Let’s try a small experiment on this high-dimensional issue. Suppose we have a 10 dimensional setting with covariates uniformly distributed on \((0, 1)^{10}\), and Suppose the outcome is a regression model that depends only on the first variable. The following code setup this model. And we want to know what is the expected performance. Recall the idea of simulation in the Ridge regression, we could repeatedly perform this many times to estimate the approximation error:
\[ E \Big[ \big(\widehat{f}(x_0) - f(x_0) \big)^2 \Big]\] where \(x_0 = c(0, 0, 0, \ldots, 0)\).
# Let's try a new package FNN
library(FNN)
p = 10
n = 100
# the target prediction point
# be careful that this needs to be a 1xp matrix
x0 = matrix(rep(0, p), nrow = 1, ncol = p)
# number of simulations
nsim = 300
# vector to store predicted values
allerror = rep(NA, nsim)
for (l in 1:nsim)
{
# generate data
X = matrix(runif(n*p), nrow = n, ncol = p)
y = X[, 1] + X[, 2] + X[, 3] + rnorm(n, sd = 0.5)
# "5-nearest neighbor" regression using the FNN package
# for this question, use the "brute force" algorithm to search for the NNs
knn.fit = knn.reg(train = X, test = x0, y = y,
k = 5, algorithm = "brute")
# record the prediction error of this run
# the truth f(x_0) is 0
allerror[l] = (knn.fit$pred - 0)^2
}
# the prediction error
mean(allerror)
## [1] 1.052382
Use the same code, calculate the prediction error at \(x_0 = c(1, 1, 1, 0, \ldots, 0)\).
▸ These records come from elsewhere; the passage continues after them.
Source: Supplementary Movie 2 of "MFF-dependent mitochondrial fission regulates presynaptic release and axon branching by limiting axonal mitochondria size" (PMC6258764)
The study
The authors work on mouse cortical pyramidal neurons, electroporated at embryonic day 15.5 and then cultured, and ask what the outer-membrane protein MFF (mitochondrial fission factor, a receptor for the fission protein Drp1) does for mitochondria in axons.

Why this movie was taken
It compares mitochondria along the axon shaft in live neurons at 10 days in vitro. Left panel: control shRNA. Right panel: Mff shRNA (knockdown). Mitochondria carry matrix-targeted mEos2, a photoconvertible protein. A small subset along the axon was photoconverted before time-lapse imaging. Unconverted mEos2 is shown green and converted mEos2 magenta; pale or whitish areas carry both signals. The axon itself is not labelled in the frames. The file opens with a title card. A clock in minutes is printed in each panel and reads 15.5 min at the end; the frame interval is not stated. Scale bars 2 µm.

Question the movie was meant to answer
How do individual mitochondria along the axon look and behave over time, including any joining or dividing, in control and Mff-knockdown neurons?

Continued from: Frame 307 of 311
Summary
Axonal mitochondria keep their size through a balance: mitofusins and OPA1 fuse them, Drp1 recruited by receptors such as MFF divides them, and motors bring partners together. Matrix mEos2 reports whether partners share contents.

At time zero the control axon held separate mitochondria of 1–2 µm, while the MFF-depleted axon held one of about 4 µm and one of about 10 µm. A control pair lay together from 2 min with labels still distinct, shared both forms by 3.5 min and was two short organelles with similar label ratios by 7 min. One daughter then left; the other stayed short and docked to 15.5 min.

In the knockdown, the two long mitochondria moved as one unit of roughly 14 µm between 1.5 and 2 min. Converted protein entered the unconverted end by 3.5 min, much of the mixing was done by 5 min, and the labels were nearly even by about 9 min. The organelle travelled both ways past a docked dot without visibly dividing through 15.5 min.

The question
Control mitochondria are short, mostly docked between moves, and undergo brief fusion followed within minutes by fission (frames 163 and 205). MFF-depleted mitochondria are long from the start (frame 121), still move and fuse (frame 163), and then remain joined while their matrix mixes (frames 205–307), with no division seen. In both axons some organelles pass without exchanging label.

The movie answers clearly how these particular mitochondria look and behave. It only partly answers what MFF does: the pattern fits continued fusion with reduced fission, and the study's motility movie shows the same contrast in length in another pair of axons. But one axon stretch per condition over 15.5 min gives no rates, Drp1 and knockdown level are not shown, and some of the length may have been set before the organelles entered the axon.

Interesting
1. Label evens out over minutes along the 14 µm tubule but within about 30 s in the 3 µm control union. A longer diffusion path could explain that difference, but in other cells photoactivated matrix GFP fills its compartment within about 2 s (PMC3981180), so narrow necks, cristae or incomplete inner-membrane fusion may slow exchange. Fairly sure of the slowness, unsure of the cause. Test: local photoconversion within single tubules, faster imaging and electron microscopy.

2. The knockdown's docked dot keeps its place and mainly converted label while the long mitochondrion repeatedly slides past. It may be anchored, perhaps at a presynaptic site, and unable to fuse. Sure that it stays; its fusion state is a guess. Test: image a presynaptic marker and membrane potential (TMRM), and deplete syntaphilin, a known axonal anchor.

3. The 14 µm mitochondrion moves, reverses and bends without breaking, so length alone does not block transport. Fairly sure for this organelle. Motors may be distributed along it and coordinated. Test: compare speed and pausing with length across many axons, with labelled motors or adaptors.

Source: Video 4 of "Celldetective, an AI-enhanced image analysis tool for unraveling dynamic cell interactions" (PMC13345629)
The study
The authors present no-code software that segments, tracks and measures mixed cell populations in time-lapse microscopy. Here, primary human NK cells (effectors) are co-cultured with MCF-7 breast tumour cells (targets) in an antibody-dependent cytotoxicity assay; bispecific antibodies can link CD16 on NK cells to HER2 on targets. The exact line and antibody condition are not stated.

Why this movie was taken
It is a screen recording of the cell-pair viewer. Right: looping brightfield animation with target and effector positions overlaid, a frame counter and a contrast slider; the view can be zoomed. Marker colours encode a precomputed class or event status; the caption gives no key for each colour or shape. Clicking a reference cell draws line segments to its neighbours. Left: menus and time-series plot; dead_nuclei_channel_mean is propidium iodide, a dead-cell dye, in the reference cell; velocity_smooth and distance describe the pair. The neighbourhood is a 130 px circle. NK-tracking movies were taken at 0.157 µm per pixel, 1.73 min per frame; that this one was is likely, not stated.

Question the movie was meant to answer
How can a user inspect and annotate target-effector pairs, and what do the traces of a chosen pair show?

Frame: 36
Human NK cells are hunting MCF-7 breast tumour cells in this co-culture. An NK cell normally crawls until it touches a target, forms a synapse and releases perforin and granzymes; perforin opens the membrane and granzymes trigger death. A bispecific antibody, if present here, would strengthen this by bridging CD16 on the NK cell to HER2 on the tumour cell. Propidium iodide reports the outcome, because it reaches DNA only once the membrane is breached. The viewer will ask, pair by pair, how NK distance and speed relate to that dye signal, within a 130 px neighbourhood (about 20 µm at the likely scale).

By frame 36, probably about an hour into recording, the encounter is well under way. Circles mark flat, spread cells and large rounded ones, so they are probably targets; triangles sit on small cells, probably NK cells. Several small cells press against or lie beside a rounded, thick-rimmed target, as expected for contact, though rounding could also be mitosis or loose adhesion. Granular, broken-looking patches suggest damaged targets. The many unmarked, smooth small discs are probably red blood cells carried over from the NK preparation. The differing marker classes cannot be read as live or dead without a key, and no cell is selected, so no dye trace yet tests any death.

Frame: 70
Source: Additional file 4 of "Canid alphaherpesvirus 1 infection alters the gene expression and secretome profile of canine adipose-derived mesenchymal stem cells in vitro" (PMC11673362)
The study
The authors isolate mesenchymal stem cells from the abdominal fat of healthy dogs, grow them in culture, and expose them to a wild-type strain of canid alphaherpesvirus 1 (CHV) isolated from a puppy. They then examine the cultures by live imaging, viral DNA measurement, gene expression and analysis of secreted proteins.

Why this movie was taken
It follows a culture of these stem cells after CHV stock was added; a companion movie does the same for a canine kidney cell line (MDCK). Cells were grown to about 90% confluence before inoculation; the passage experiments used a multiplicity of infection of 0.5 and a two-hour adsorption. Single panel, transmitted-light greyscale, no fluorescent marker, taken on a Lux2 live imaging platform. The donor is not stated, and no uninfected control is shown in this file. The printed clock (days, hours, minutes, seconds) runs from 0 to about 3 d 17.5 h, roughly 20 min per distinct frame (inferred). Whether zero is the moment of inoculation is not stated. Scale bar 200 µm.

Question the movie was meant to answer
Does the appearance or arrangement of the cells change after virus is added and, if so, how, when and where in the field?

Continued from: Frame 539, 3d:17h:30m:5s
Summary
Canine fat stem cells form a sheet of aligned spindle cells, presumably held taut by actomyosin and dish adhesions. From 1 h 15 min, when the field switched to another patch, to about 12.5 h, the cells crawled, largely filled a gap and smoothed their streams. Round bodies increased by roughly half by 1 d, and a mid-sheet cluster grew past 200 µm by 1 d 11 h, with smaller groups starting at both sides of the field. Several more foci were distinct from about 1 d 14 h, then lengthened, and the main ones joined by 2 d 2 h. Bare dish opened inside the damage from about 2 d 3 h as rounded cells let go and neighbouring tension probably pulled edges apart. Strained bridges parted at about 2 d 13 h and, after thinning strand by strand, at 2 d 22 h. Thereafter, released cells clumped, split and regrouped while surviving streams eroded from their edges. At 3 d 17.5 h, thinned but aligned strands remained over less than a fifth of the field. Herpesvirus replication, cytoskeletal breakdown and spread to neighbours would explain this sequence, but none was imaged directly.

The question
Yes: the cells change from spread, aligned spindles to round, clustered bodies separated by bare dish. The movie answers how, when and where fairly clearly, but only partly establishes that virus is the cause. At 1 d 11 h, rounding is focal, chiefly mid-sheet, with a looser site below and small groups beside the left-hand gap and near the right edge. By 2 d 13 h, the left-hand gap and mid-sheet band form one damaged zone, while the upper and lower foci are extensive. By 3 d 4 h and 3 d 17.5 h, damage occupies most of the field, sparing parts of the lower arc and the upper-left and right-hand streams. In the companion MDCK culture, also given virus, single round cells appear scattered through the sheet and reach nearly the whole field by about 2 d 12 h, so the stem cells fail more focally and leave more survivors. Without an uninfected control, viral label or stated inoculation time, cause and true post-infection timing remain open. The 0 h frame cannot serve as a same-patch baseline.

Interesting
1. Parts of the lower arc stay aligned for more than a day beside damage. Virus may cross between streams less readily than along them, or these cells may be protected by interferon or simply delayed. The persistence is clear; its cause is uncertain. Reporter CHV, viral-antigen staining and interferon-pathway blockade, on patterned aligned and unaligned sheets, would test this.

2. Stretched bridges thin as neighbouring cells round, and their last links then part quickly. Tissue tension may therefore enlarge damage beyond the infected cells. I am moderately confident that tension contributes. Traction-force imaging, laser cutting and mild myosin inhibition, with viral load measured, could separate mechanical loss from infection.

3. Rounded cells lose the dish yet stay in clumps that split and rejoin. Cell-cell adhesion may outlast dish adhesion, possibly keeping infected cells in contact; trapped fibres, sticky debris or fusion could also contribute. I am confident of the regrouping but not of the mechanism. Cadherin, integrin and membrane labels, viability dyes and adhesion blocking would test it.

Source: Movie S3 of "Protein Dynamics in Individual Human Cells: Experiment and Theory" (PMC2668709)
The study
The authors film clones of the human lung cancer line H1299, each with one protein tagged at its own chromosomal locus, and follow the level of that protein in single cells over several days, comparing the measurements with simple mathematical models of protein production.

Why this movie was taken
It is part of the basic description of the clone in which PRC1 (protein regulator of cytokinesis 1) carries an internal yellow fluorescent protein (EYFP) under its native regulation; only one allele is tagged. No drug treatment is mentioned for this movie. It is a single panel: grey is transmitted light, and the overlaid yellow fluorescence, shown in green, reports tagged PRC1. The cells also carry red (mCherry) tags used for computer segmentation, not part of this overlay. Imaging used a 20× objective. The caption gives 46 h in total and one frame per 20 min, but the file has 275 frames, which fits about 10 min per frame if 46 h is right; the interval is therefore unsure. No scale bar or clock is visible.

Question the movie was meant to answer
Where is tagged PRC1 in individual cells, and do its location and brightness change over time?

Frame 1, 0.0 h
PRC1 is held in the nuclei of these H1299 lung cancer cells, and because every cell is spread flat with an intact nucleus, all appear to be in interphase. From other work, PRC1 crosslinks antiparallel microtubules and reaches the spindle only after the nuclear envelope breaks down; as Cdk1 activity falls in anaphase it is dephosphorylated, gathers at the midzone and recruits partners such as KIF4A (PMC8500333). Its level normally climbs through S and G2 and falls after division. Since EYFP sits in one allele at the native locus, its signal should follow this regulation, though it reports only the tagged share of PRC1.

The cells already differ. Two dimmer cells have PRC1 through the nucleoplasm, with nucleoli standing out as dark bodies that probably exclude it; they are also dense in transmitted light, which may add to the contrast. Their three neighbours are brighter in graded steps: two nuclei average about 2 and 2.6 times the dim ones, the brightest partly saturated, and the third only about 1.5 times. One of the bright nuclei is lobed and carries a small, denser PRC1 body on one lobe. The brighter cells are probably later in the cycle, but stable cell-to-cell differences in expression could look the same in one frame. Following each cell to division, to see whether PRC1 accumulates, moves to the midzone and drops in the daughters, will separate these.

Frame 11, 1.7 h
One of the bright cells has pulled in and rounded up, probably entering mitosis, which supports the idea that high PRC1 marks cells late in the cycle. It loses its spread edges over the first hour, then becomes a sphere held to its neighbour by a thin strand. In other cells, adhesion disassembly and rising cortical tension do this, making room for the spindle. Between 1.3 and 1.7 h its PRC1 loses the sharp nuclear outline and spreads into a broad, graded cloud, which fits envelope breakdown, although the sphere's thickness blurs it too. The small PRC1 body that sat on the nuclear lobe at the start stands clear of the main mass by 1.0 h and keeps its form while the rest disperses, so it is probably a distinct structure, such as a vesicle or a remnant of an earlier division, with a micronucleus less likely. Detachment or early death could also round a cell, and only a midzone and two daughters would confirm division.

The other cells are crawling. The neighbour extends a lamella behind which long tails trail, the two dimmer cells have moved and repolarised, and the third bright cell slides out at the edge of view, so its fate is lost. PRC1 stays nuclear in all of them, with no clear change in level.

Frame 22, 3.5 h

What are the prediction errors if \(p = 5, 10\) and \(20\)?
# Let's try a new package FNN
library(FNN)
p = 20
n = 100
# the target prediction point
# be careful that this needs to be a 1xp matrix
x0 = matrix(c(rep(1, 3), rep(0, p-3)), nrow = 1, ncol = p)
# number of simulations
nsim = 300
# vector to store predicted values
allerror = rep(NA, nsim)
for (l in 1:nsim)
{
# generate data
X = matrix(runif(n*p), nrow = n, ncol = p)
y = X[, 1] + X[, 2] + X[, 3] + rnorm(n, sd = 0.5)
# "5-nearest neighbor" regression using the FNN package
# for this question, use the "brute force" algorithm to search for the NNs
knn.fit = knn.reg(train = X, test = x0, y = y,
k = 5, algorithm = "brute")
# record the prediction error of this run
# the truth f(x0) is 3
allerror[l] = (knn.fit$pred - 3)^2
}
# the prediction error
mean(allerror)
However, why our model performs well in the handwritten digit example? There is possibly (approximately) a lower dimensional representation of the data so that when you evaluate the distance on the high-dimensional space, it is just as effective as working on the low dimensional space. Moreover, the digit classes can be effectively separated if we only focus this low dimensional space. Hence, the performance can be satisfactory.
Dimension reduction is an important topic in statistical learning and machine learning. Many methods, such as sliced inverse regression (Li, 1991) and UMAP (McInnes, et al. 2018) have been developed based on this concept.
Think about the previous example of the dimensionality issue. What if all covariates are highly linearly dependent? Would that lead to an approximately low dimensional representation and potentially improve the prediction accuracy? Can you use a simulation study to confirm that?